We have given an update on recent advances in the handling, manipulation, and detection of magnetic beads in microfluidic systems. Starting from the physics of magnetic actuation and the peculiar properties of magnetic nanoparticles and microparticles, their use in “classical” (i.e., non-microfluidic) biomedical applications, like magnetic separation, immuno-assays, MRI, drug delivery, and hyperthermia, was first discussed. Probably the most prominent advantage of magnetic beads over other solid phases lies in the fact that the particles can be magnetically probed and manipulated using permanent magnets or electromagnets, independent of normal chemical or biological processes. Some of the classical applications, like magnetic separation, have already found their way down to miniaturized fluidic or “lab-on-a-chip” systems that strongly limit the consumption of samples and reagents; in such systems, magnetic beads effectively provided a chemically active substrate with a large surface-to-volume ratio.

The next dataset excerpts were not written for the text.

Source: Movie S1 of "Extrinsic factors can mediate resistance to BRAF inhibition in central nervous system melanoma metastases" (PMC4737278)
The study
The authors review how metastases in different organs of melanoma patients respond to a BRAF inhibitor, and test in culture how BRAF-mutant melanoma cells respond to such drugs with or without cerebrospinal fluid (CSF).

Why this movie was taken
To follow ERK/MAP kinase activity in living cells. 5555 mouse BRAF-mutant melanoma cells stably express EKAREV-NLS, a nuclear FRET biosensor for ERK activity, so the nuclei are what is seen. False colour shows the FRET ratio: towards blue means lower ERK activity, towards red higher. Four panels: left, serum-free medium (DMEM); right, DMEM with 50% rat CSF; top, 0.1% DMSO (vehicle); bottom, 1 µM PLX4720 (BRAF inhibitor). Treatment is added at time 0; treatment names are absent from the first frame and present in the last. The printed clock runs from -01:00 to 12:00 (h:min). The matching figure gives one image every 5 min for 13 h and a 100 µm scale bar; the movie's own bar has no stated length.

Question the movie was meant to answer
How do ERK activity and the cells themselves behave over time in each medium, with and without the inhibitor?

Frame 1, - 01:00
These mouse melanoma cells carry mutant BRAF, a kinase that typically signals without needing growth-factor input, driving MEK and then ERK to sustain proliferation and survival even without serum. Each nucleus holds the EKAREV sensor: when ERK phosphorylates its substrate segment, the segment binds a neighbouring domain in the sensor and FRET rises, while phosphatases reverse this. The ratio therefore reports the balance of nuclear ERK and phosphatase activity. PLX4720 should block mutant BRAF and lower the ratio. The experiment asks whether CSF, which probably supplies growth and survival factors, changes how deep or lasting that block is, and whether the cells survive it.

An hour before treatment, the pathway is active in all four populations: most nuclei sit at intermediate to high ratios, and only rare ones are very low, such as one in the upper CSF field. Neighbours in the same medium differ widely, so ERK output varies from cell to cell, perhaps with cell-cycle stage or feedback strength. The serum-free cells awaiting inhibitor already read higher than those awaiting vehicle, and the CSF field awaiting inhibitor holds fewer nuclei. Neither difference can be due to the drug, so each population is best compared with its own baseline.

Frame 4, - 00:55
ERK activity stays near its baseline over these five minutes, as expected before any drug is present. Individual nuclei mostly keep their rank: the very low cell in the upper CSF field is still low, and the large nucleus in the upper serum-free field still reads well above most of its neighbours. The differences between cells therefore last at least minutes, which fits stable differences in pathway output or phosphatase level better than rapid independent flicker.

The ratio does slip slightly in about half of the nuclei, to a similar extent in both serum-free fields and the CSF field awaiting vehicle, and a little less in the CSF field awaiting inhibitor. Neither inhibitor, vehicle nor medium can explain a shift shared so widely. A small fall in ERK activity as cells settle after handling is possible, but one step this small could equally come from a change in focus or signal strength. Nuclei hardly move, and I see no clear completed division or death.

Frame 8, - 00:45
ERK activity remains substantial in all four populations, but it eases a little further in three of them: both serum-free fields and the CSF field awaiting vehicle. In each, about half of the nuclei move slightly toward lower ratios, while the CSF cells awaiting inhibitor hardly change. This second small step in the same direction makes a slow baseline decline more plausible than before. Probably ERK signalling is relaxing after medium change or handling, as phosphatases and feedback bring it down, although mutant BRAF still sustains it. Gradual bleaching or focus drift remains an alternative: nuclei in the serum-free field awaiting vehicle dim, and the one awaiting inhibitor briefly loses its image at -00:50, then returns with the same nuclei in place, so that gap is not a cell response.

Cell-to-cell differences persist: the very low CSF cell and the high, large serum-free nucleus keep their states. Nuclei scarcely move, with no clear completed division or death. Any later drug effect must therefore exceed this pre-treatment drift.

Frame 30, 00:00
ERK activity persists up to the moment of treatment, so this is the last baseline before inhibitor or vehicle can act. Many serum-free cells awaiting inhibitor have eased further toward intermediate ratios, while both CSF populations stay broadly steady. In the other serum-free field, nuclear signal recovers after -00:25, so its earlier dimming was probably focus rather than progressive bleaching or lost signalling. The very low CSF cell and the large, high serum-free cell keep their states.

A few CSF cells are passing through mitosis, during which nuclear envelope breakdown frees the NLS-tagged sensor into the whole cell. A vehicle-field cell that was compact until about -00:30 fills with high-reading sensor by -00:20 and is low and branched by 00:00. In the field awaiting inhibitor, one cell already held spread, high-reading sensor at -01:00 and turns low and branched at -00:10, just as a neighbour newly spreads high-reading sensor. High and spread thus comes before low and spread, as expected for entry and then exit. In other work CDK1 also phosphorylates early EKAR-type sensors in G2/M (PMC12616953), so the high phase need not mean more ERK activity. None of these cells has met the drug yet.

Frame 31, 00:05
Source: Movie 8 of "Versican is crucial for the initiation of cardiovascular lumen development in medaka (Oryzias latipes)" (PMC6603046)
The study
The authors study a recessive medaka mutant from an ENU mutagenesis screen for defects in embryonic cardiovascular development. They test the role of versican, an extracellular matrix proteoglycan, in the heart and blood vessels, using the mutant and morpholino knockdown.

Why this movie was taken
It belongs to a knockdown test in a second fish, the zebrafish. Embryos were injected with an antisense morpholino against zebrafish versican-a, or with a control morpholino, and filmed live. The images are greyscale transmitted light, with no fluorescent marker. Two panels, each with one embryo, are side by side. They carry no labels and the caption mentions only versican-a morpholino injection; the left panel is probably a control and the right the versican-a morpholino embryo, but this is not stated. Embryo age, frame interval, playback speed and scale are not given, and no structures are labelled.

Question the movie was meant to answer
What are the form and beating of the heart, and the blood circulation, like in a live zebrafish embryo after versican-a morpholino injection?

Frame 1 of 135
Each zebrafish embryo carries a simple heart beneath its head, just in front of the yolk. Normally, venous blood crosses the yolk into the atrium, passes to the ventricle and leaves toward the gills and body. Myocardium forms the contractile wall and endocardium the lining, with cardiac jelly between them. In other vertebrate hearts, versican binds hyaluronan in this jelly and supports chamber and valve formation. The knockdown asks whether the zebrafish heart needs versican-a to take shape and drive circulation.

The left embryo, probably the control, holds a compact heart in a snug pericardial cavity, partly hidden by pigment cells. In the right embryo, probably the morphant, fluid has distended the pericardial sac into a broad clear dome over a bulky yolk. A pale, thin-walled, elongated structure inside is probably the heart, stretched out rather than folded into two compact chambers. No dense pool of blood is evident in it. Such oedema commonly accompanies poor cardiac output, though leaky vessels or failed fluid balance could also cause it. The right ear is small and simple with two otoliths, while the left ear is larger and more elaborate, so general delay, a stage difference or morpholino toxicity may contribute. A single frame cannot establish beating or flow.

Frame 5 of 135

We hope to have shown that this novel area of miniaturized applications of magnetic beads offers many exciting possibilities for future developments. It is a highly multidisciplinary area, requiring a range of scientific knowledge, from inorganic chemistry involved in the preparation of the magnetic beads, through biochemistry and medical science to allow for their functionalization and, of course, the basic physics of magnetism and magnetic materials. What is remarkable is that nearly all important functions in a bio-assay can be realized using magnetic beads: sample purification, providing a solid substrate to the sample, mixing, labeling, manipulation and transport, and, finally, separation. Therefore, magnetic assays, especially those employing magnetic nanoparticles as specific labels, will certainly find more applications in the near future. Magnetic labeling is more universal and robust than fluorescent labeling, in the sense that the magnetism of the particles cannot be quenched at normal working temperatures. The progress in this area will be supported by the further development of magnetic field sensor hardware technology, which will allow the detection of one or just a few magnetic labels. Extremely promising is the fact that increasingly smaller single beads can be detected by correctly scaling down all the dimensions of the detection system. Ultra-small nanometric beads offer the potential to be of the same size or smaller than the biomolecules attached to them, thereby, providing minimum disturbance to chemical and biological processes and benefitting from decreased diffusion times. Combining such particles and their detection system with the recently developed magnetic manipulation techniques could result in highly integrated bio-assay systems in which all functions (from sample treatment to read-out) could be extremely miniaturized.

It is now generally recognized that nanotechnologies and biosciences will be one of the leading and most promising areas of research and development in the 21st century. I hope this review made clear that magnetic beads could play a very important role in these developments.